June 12, 2019

Contact: Johan Marulanda / johan.marulanda@georgetown.edu 


WASHINGTON | 1 in 4 people living with HIV will become infected with Hepatitis C (HCV) during their lifetime. The Ryan White HIV/AIDS Program, the federal program that fills in gaps in care for uninsured and underinsured people with HIV to create a nationwide system of care has a major role to play in helping to eliminate HCV among people living with HIV, explain health policy experts in the new issue brief, Eliminating Hepatitis C among People Living with HIV in the United States: Leveraging the Ryan White HIV/AIDS Program to Move Us Forward.

HCV is the most prevalent bloodborne infection in the United States, with 2.4 million American living with the disease leading to 18,000 deaths in 2016. About one in every twenty people with HIV receiving regular medical care has an active HCV infection. HIV treatment advances are leading to major improvements in health for people with HIV, but co-occurring HCV infection can undermine this progress. People with HIV and HCV have worse health outcomes than people who only have HCV; they can experience accelerated progression of liver disease and may have difficulty processing HIV antiretrovirals.

“The Ryan White Program has a central role to play in providing the leadership needed to focus the health system and the HIV community on charting a deliberate path to eliminating HCV among people with HIV in the United States,” highlight the authors.

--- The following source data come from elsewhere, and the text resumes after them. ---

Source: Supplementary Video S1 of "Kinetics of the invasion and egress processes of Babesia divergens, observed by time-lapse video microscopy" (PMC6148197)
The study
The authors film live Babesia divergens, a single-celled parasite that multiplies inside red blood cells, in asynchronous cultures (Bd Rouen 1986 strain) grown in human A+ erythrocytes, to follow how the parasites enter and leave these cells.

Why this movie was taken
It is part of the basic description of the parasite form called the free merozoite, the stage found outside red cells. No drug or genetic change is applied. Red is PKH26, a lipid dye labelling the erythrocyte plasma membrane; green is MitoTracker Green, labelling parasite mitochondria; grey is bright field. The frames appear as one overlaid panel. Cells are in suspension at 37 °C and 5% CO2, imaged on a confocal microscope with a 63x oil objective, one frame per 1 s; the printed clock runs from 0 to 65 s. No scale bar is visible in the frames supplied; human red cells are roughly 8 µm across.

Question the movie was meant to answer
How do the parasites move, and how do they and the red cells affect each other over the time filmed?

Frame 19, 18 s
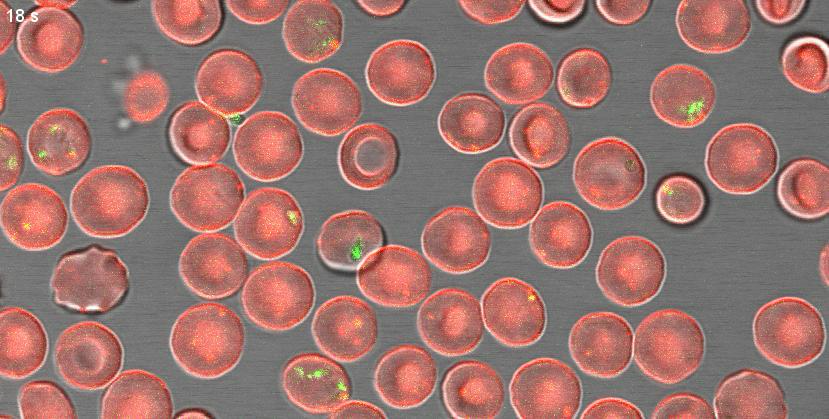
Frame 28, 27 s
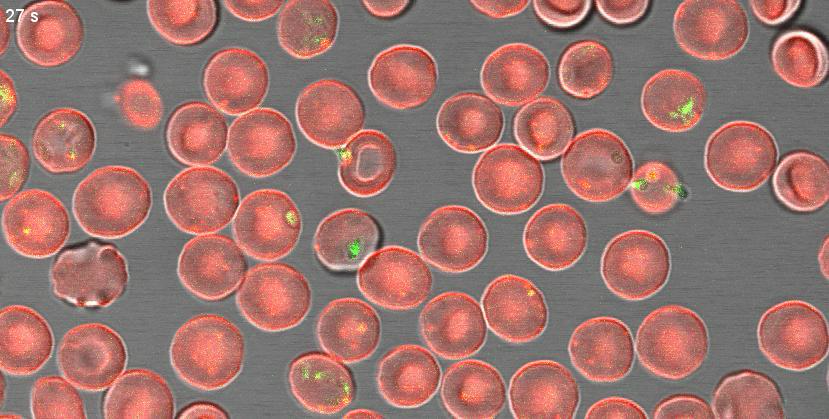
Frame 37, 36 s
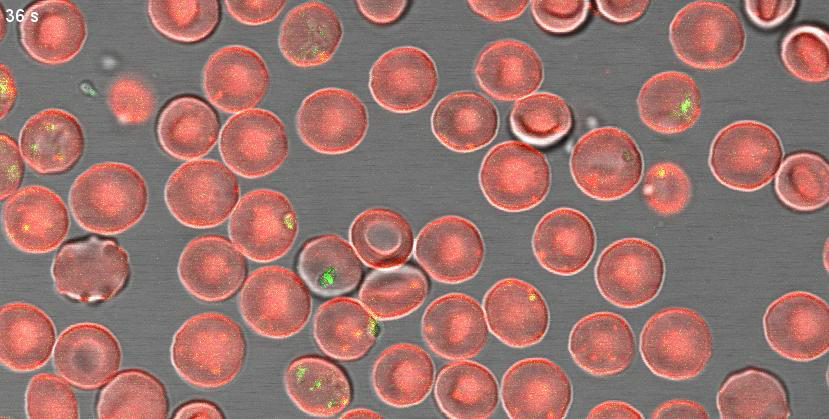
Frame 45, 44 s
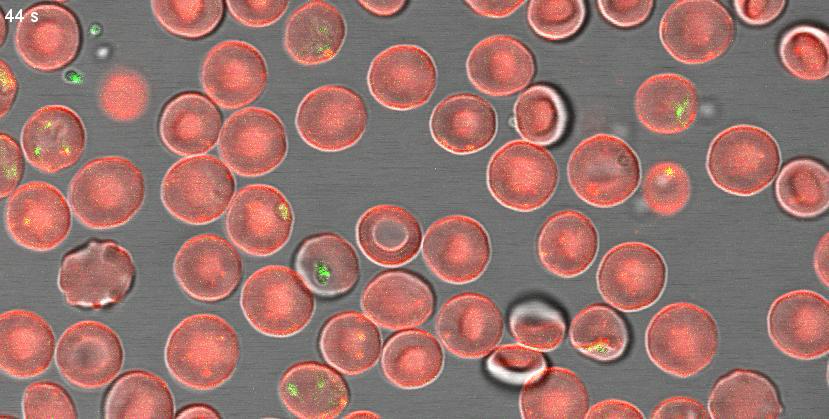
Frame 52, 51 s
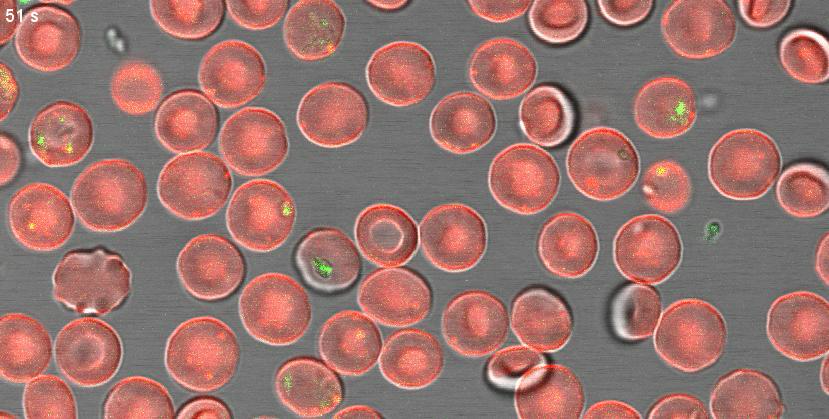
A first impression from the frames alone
Red cells are carried forward with the merozoite, suggesting it also grips a third surface such as the glass. Seen: in at least three encounters the contacted cells move in roughly the parasite's own direction. The pair shifts by about half a cell diameter at 16-18 s, the cup-shaped cell by nearly a diameter at 27-31 s, and the creased cell and its neighbour by a few micrometres at 44-48 s. More distant cells hardly move. Established: at this scale inertia is negligible, so if the parasite pulled itself along a free red cell and nothing else, that cell should be driven backward. Inference: forward displacement means the parasite pushes off something else, probably the glass, while it shoves or tows cells. This bears on the question the notes left open, whether it glides on glass. The first empty host also shifts forward at 16-18 s, so towing through adhesion or local fluid entrainment is an alternative.

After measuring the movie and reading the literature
Crawling Babesia parasites shove red cells forward
In 9 of 12 measured contacts by one travelling Babesia parasite, the touched red cell was carried in the parasite's own direction rather than pushed back, which suggests that the parasite grips something else, perhaps the glass, on which a related species is already known to glide.

A merozoite of Babesia divergens leaves its ruptured host and threads through a layer of settled red cells. The first reader noticed that the cells it touches travel with it. For this one parasite that holds: in 9 of 12 measured contacts the cell ended further along the parasite's course than distant cells ever drift, in 2 it did not move clearly, and in 1 (c34) it moved backward. The mean is +2.0 um. The pair beside the old host moves 4.3-4.8 um and the cup-shaped cell 7.7 um; cells more than 17 um away give -0.06 +/- 0.36 um. The stage is steady. The creased cell, outside the twelve, first recoils while folding and then ends about 4 um forward, shoving an untouched neighbour about 3 um.

Whether the parasite holds the glass is untested: no movie images that contact, and there are no beads, inhibitor or z-series. Forward carrying alone does not settle it, since a neighbouring red cell stuck to the glass could be the anchor. Two further observations favour an outside grip. Merozoites travel away from red cells: a second one covers 16.3 um almost straight in seven seconds, and the main one crosses open ground for about one step. In Video S9, one merozoite tethered to its empty host moves together with it in the same direction before another cell is touched. Internal forces alone cannot do that (established mechanics, applied here by inference). Cells at 48-80 px also edge forward, so fluid entrainment probably adds a little. In S2, an invaded cell moved toward its parasite instead, and S10 showed no carrying by eye.

The source paper says that merozoites 'dragged, flipped and rotated' erythrocytes and displace them by force. I found no directions and no mention of gliding on glass. The nearest known work I opened showed actin-dependent gliding of B. bovis on glass in 2012, and a later B. divergens study treats gliding as established. What is left as new is modest: signed displacements, with a control, for one B. divergens merozoite.

One lead remains. In both lasting attachments examined, the red cell moved toward the parasite, but a passing contact did so too, and the cells were folding. Tracking the eleven invasions the authors filmed could test it.

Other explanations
Fluid entrainment or a local current: for, cells at 48-80 px and the old host also edge forward. Against, the effect falls to +0.6 px at 80-120 px and about 0 beyond. About 10% as the main cause; some contribution is likely.

Grip on a neighbouring red cell that is stuck to the glass: for, the parasite is often between two cells and c92 barely moves. Against, the open-ground travel and S9 towing have no such cell in contact. About 15% as the main cause in S1; it may contribute to single contacts and is not excluded for any one of them.

Movement above the glass without surface contact: against, no swimming organelle is known (established). Out-of-focus merozoites occur in S10, and there is no z-series, so not excluded. About 5%.

Pushing versus towing: both occur and both need outside traction; not true alternatives.

Drift, splice or tracking error: unlikely from registration, distant-cell control and raw panels, though hand-read parasite positions and tilted-cell centres limit precision.

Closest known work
Nearest: PMC3323635 (opened). Babesia bovis merozoites glide on glass slides at up to 1.2 um/s, leave trails on poly-lysine glass, and stop with 1 uM cytochalasin D or jasplakinolide. Same: substrate gliding by a Babesia merozoite. Left as new here: another species, and signed displacements of touched red cells with a distant-cell control.

PMC12872469 (opened): B. divergens; gliding motility drives egress, and ASP3-knockdown merozoites keep 'gliding motility over the RBC surface and often contacted multiple cells'. Passages read give no red-cell displacement direction or glass traction.

PMC13212327 (review, opened): substrate-dependent, actin-dependent gliding of Plasmodium merozoites (Yahata 2021, original not opened).

PMC7644091 (not opened; abstract opening only): actomyosin force in P. falciparum invasion.

PMC6148197 (source, opened): dragging and displacing described, not analysed by direction.

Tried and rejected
First automatic segmentation and linking lost fast cells and split touching ones; replaced by rim-ellipse fits with hand re-seeding (a check returned nothing). Automatic green detection of the parasite was too noisy, so positions were hand-read. Step-wise statistics (N=74) were set aside as pseudo-replicated. In S9 one neighbour merges with the old host from frame 38, so only frames 33-37 are used. S2 areas are unstable during folding. My earlier statement that S9 neighbours moved 4 px or less was wrong for one edge-clipped segment (6 px) and is corrected.

In the issue brief, Sonia Canzater and Jeffrey S. Crowley of the O’Neill Institute for National and Global Health Law at Georgetown Law, explain how the path to systematically eliminating HCV can be achieved. Informed by a 2018 consultation with people with HIV and HCV, medical and non-medical providers, and federal and state policy and program staff, the policy researchers identify four priority actions:

  1. Comprehensive efforts to overcome financial, clinical, and other barriers to treatment
  2. Better metrics for tracking progress toward elimination
  3. Increased emphasis on re-screening of key populations
  4. Strengthened planning and commitment to HCV elimination in states, communities, and clinics

These recommendations work in tandem with actions the U.S. Department of Health and Human Services and the Health Resources and Services Administration are taking to respond to HCV among people living with HIV. This project is supported by a grant from Gilead Sciences, Inc. Gilead Sciences, Inc. has had no input into the development of or content of this policy brief.

The O’Neill Institute for National and Global Health Law at Georgetown University Law Center is the premier center for health law, scholarship, and policy. Its mission is to contribute to a more powerful and deeper understanding of the multiple ways in which law can be used to improve the public’s health, using objective evidence as a measure. The O’Neill Institute seeks to advance scholarship, science, research, and teaching that will encourage key decision-makers in the public, private, and civil society to employ the law as a positive tool for enabling more people in the United States and throughout the world to lead healthier lives.